» **Task requirements**
Beginning at the line that contains "Frame 72, 02:22" and finishing at the line that contains "Two nuclei, in", output the data below exactly. Include both end lines and no pictures.

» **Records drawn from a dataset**
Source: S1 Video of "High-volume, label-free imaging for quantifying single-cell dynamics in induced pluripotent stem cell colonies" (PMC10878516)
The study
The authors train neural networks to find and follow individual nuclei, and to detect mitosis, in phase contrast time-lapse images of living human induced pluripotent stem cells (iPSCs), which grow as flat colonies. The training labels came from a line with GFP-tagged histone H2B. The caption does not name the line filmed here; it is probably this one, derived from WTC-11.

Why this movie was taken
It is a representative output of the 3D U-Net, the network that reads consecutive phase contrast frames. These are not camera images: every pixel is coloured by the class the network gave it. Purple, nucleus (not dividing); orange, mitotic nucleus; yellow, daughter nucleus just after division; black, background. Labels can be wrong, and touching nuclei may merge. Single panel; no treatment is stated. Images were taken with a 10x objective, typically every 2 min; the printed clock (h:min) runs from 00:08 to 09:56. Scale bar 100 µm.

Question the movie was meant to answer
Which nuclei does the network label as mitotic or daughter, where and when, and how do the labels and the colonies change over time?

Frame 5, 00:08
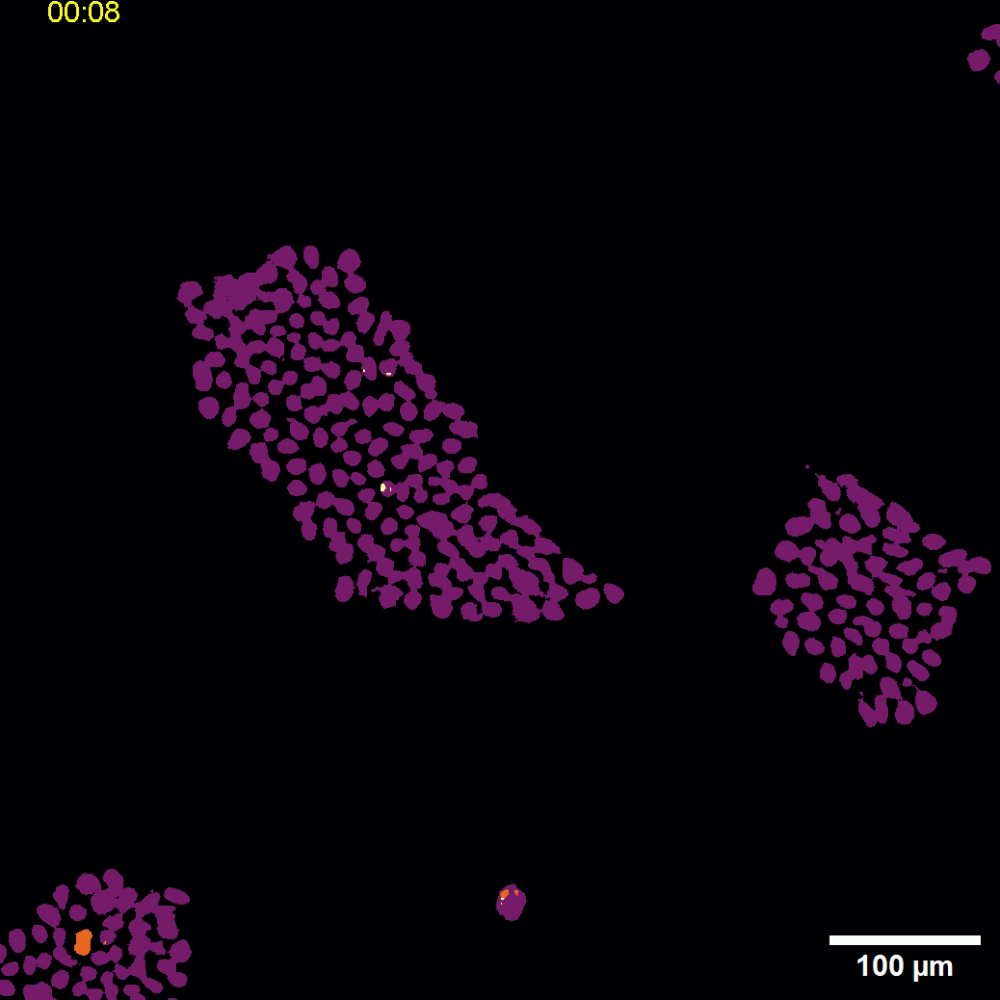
Human iPSCs grow as tightly joined epithelial sheets, and here each nucleus stands for one cell in such a colony. In other work these cells divide roughly once a day or faster, with a short G1 and mitosis lasting about an hour or less. During mitosis the cell rounds up, its chromosomes condense and align, and two sets separate into daughter nuclei that swell back to interphase size. The network infers these stages from phase contrast texture over consecutive frames, so the movie tests whether it can catch brief divisions within a crowd of unsynchronised cells.

At the start nearly all cells are labelled as non-dividing, across one large colony roughly 400 µm long, a smaller neighbour, and colonies cut off by the field edge. Packing is dense enough that many nuclei fuse into chains or patches, so separate cells cannot be counted there. One compact nucleus, inside a partly visible colony, carries a full mitotic label. In the large colony, daughter label covers only specks on a few nuclei; these may be recent daughters re-entering interphase, or misclassified pixels. A solitary body between colonies has mixed labels; phase contrast of the same field shows a rounded, blebbing cell, not debris and not a clear division.

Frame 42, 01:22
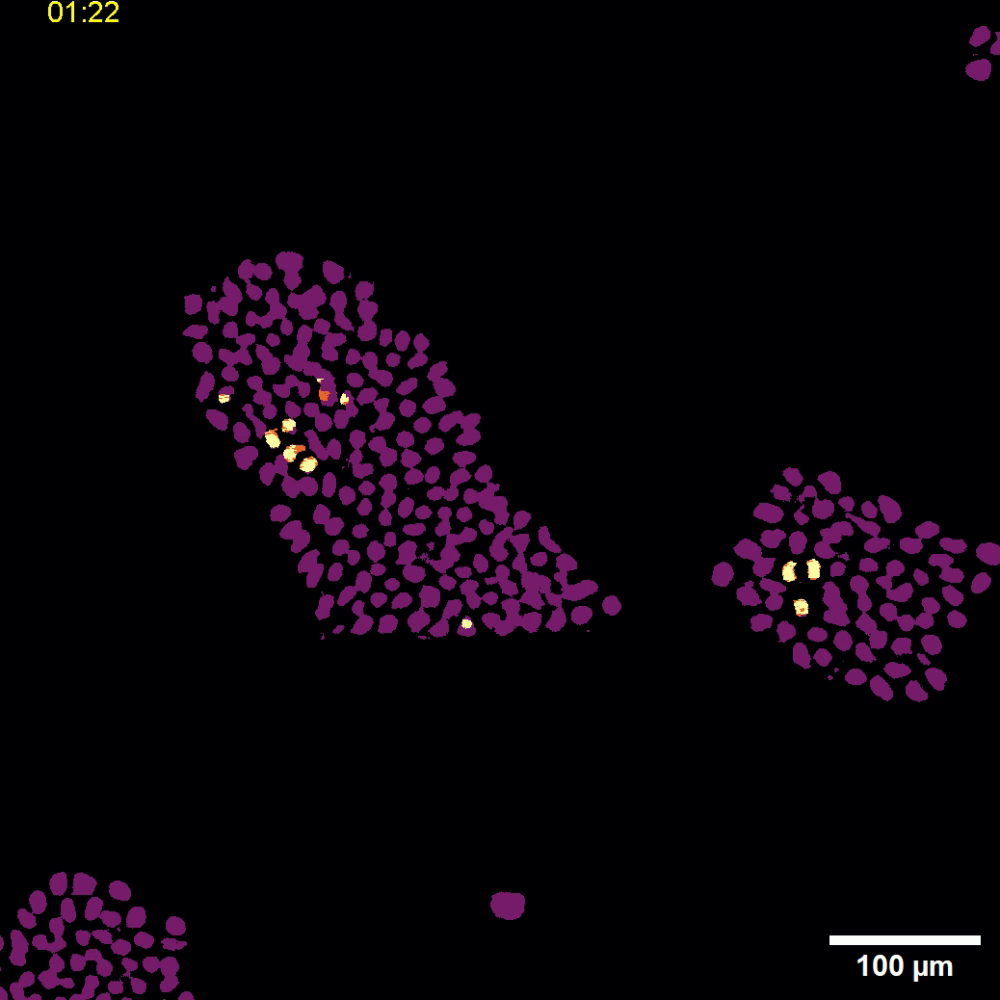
Several iPSCs divide over this interval, in different places and at different times, as expected of a mostly unsynchronised population. The mitotic nucleus in the partly visible colony has split into two daughters by 00:20. In the large colony, a nucleus mitotic at 00:20 is a daughter pair by 00:30, and another follows at 00:58–01:10. The smaller colony pairs at 00:34 and 00:50, then its two next mitotic nuclei give only three labelled daughters, so one was probably missed. Two neighbours in the large colony, fully mitotic from 01:12, give four daughters by 01:22, about 14 µm apart within each pair; the near-synchrony may reflect shared ancestry or chance.

Mitotic label precedes daughters by roughly 10–25 min and daughters revert within about 8 min, so the network probably catches metaphase to telophase, when chromatin contrast is strongest. The upper specks at 00:08 lay beside a nucleus about to divide, so they were probably not recent daughters. The solitary cell reads mitotic at 00:24–00:38, when phase contrast shows it round and bright, yet gives no daughters; its rounding alone may draw the label.

The smaller colony's near margin advances roughly 25 µm. In phase contrast, a thin process from the large colony's tip cell appears to reach it by about 01:20, so the colonies touch while their facing nuclei are still about 60 µm apart.

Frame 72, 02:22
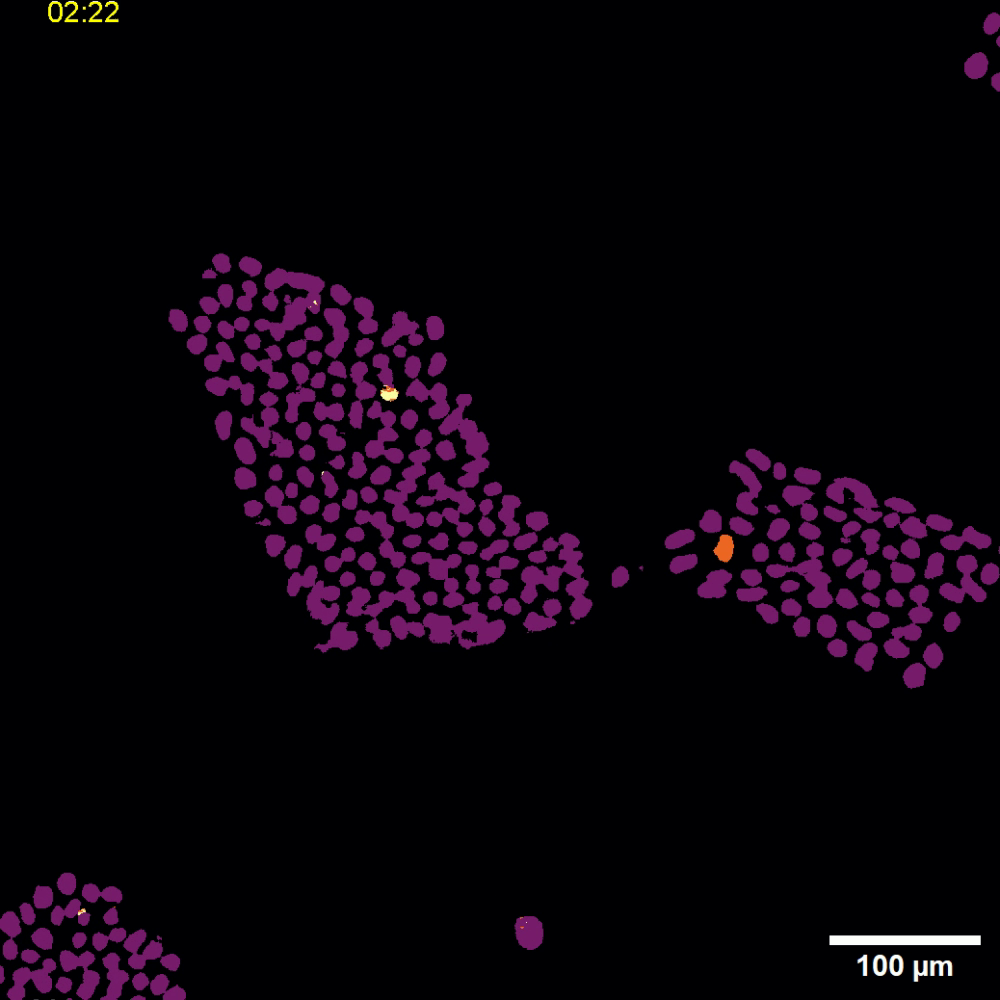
The iPSCs keep dividing one or a few at a time, in the colony interior and at its edge, so no colony-wide synchrony appears. The clearest sequences are one in the smaller colony's interior (mitotic at 01:32, paired by 01:42), then three between 02:02 and 02:12: mid-left and lower margin of the large colony, and upper margin of the smaller one. All the daughters seen at 01:22 read as non-dividing by 01:32, probably as their chromatin decondenses.

Two nuclei, in the smaller and lower-left colonies, stay mitotic across 10 min, consistent with a metaphase hold; the lower-left one is a daughter pair about 16 µm apart by 02:16. Around 02:22 the large colony's newest division shows only one labelled daughter. At the large colony's left margin, daughter label at 01:22 precedes mitotic label at 01:32, so small daughter patches are not reliable evidence of completed division.

The gap between facing nuclei shrinks from roughly 60 to 25 µm, mainly because the smaller colony advances. Phase contrast of the same field shows the thin cell bridge between the colonies shortening and thickening meanwhile, so contact came before the approach. The smaller colony's leading nuclei lie elongated along that direction, suggesting cells spreading and pulling outward.

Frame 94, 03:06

» **Completed task**
Frame 72, 02:22
The iPSCs keep dividing one or a few at a time, in the colony interior and at its edge, so no colony-wide synchrony appears. The clearest sequences are one in the smaller colony's interior (mitotic at 01:32, paired by 01:42), then three between 02:02 and 02:12: mid-left and lower margin of the large colony, and upper margin of the smaller one. All the daughters seen at 01:22 read as non-dividing by 01:32, probably as their chromatin decondenses.

Two nuclei, in the smaller and lower-left colonies, stay mitotic across 10 min, consistent with a metaphase hold; the lower-left one is a daughter pair about 16 µm apart by 02:16. Around 02:22 the large colony's newest division shows only one labelled daughter. At the large colony's left margin, daughter label at 01:22 precedes mitotic label at 01:32, so small daughter patches are not reliable evidence of completed division.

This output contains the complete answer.